| Problem statement |
Copy out all lines from the material that contain the string "fasting".

| Exercise materials |
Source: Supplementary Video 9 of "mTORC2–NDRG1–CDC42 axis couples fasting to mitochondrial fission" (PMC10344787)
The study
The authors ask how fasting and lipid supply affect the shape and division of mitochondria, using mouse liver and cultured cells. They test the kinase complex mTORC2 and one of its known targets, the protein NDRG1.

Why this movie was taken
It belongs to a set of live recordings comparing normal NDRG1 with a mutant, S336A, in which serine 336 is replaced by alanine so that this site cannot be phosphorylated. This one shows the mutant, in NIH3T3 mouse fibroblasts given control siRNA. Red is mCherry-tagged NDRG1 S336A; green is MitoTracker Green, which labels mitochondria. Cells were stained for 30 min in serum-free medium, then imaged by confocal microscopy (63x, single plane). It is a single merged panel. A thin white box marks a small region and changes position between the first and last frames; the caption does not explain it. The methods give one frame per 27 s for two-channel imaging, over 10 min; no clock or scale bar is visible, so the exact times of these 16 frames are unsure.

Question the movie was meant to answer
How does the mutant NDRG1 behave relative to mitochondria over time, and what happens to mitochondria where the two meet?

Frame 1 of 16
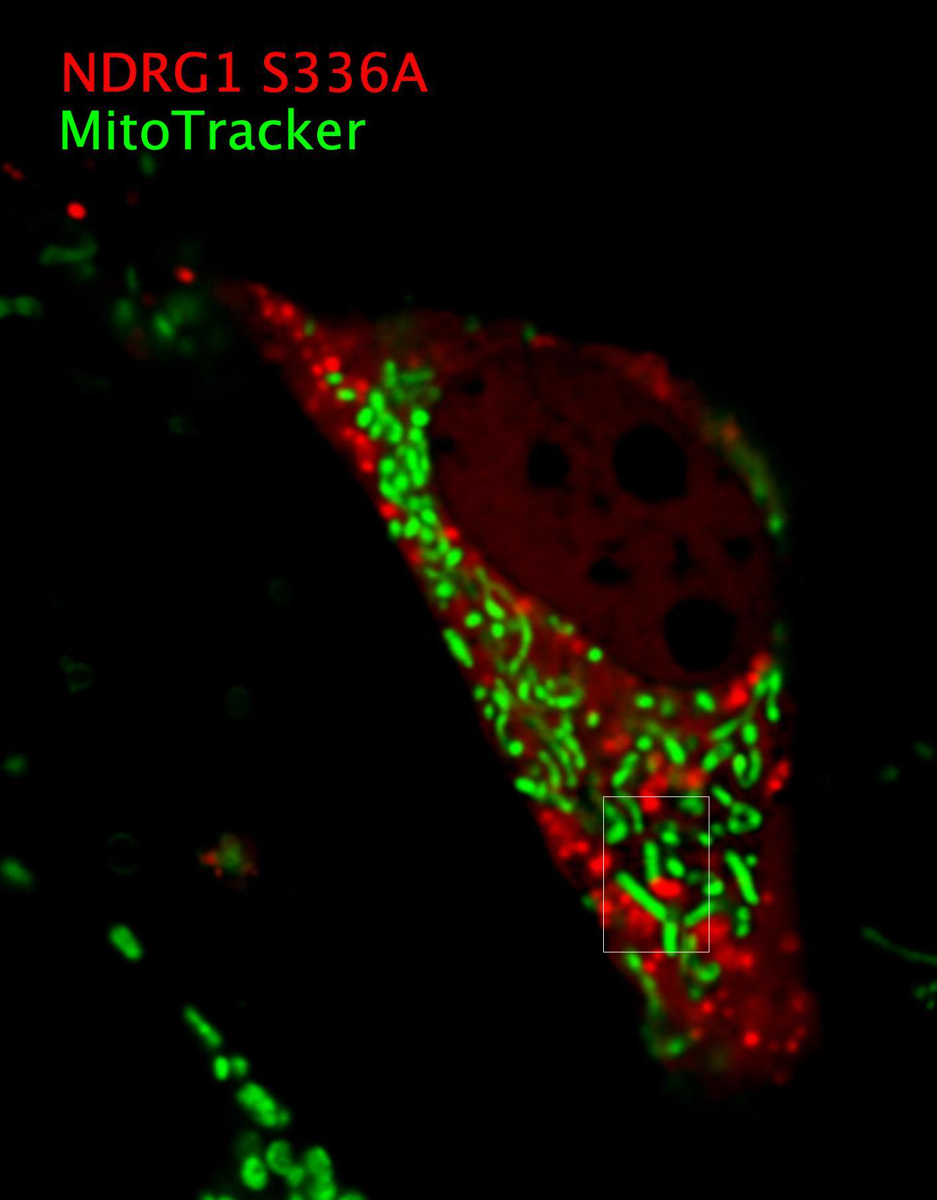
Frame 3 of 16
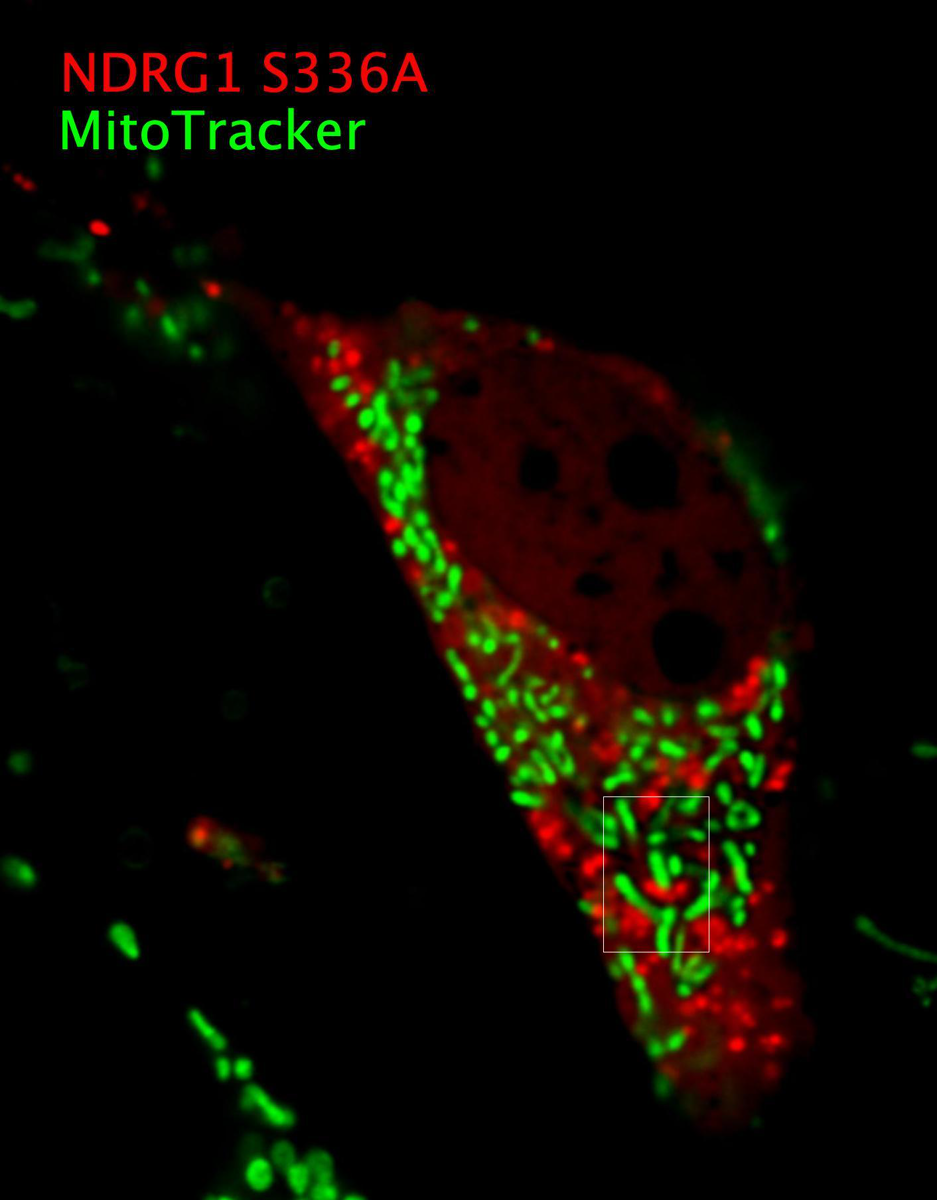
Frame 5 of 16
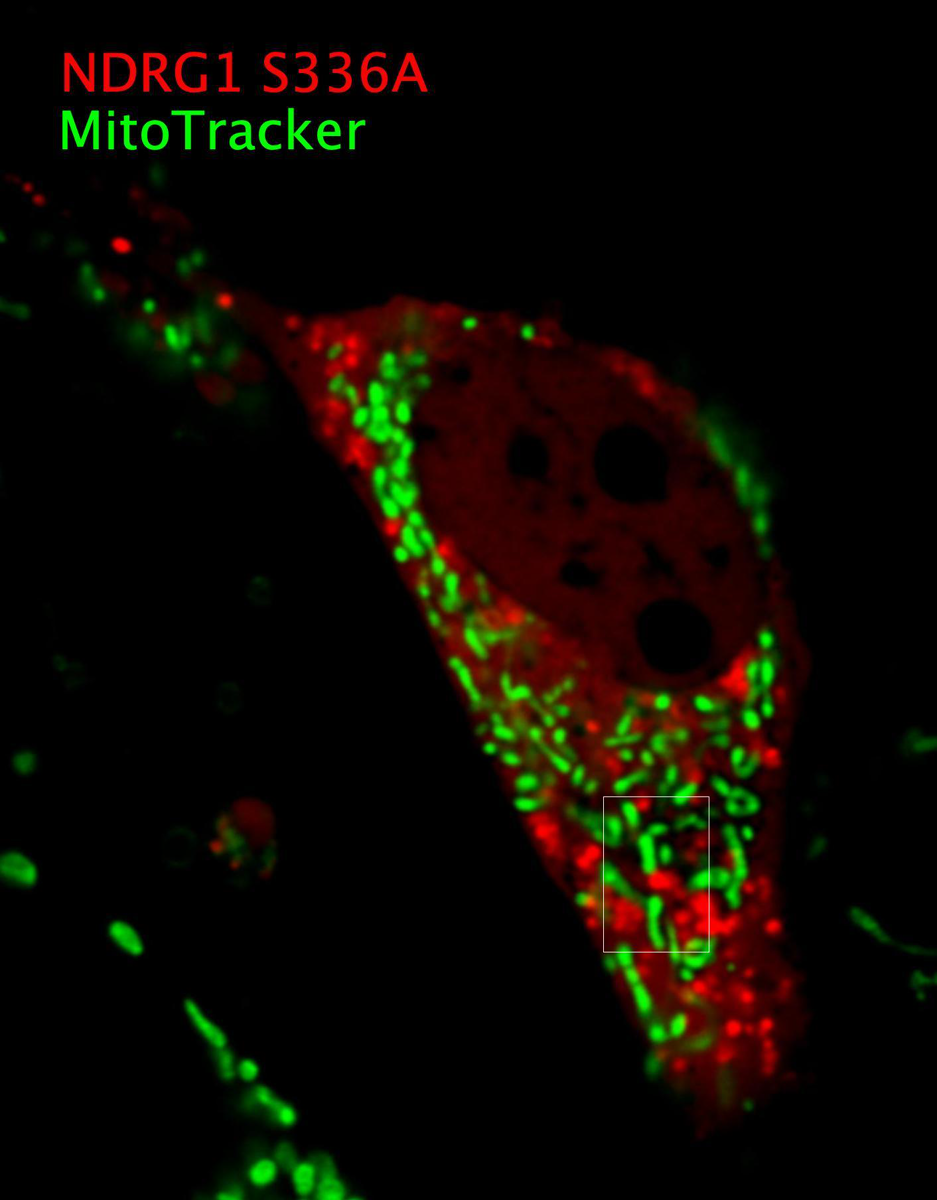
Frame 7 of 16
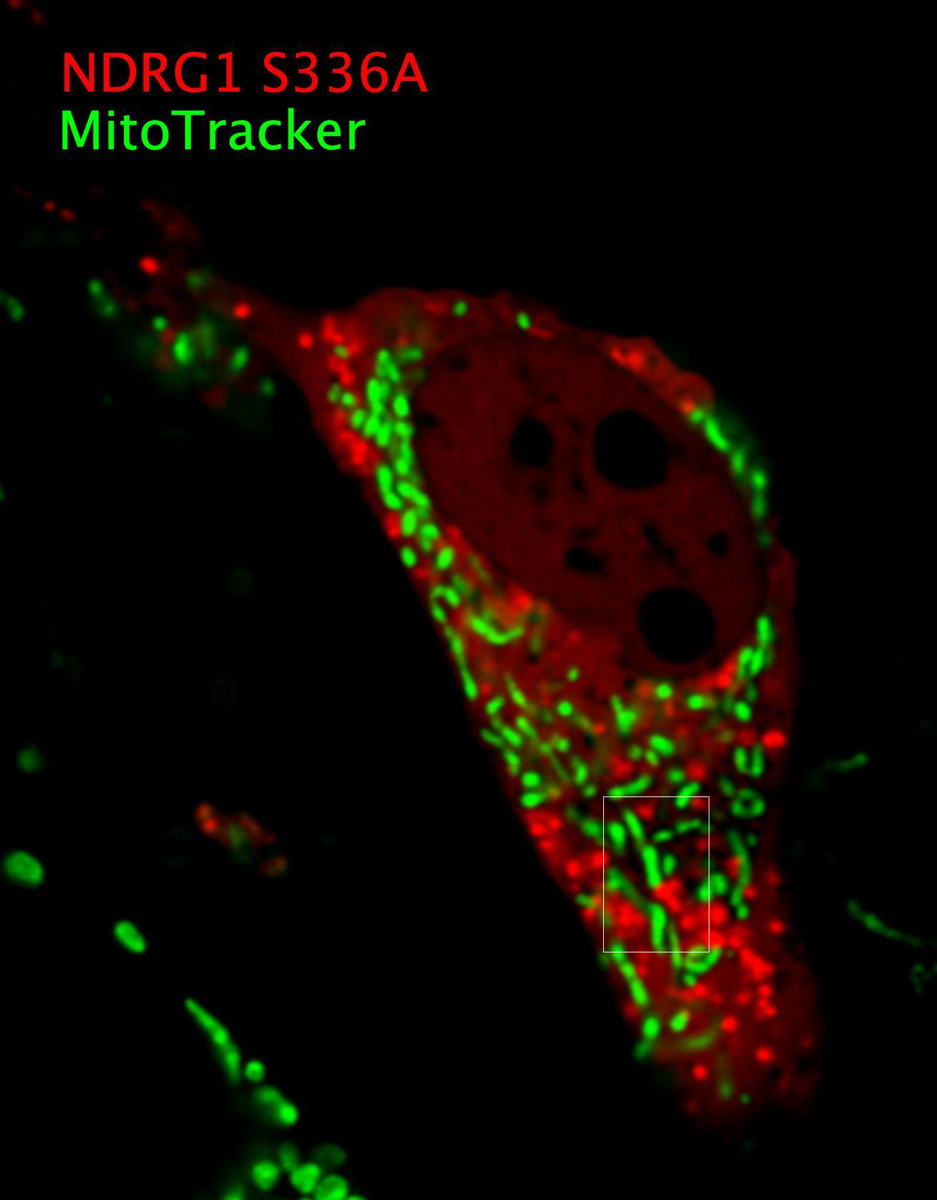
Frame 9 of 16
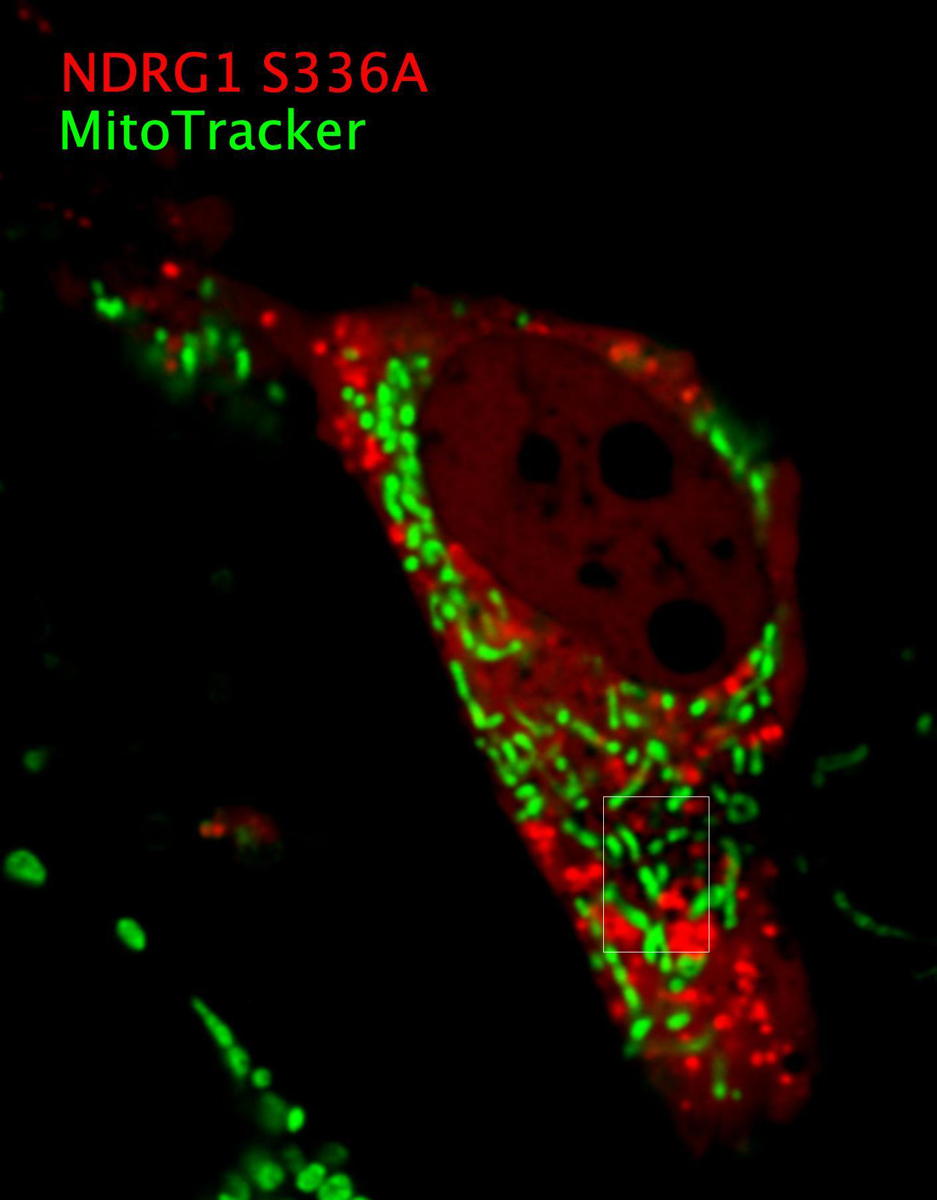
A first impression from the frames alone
A Y-shaped mitochondrial junction cradling the NDRG1 body may lose its arms one after the other, right arm first. Frames: in frames 1-3 three segments converge below the large NDRG1 body and look like a Y with NDRG1 in its crotch. Around frames 4-6 the right arm becomes distinct from the stem and then dims or moves off, while NDRG1 puncta occupy the space between them. The left arm fades after frame 11, leaving the stem as a rod by frame 16. The earlier notes followed only the left arm, so they may have missed a candidate separation at a contact. Established: branch points can divide, and NDRG1 contact is the subject of this study. Inference: either slow or incomplete division still happens with S336A, or the arms only abutted and then tilted out of the plane. A real cut would weaken the reading that no division occurs at mutant contacts.

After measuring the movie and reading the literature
Apparent Y-shaped mitochondrion: no division shown
In the one cell filmed, three mitochondrial segments beside a mutant NDRG1 body look like a Y losing its arms, but the right arm was already largely separate at the start and the left arm most likely slid out of the imaged plane, so no division is shown.

What could not be done comes first: only z-stacks or photoactivated matrix GFP could show whether these segments were one mitochondrion, and this is a single-plane movie of one cell. The count is 1 candidate Y in 1 cell.

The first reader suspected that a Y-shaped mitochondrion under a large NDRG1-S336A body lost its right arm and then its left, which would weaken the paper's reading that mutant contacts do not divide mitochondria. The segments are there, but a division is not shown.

| Answer box |
Source: Supplementary Video 9 of "mTORC2–NDRG1–CDC42 axis couples fasting to mitochondrial fission" (PMC10344787)
The authors ask how fasting and lipid supply affect the shape and division of mitochondria, using mouse liver and cultured cells. They test the kinase complex mTORC2 and one of its known targets, the protein NDRG1.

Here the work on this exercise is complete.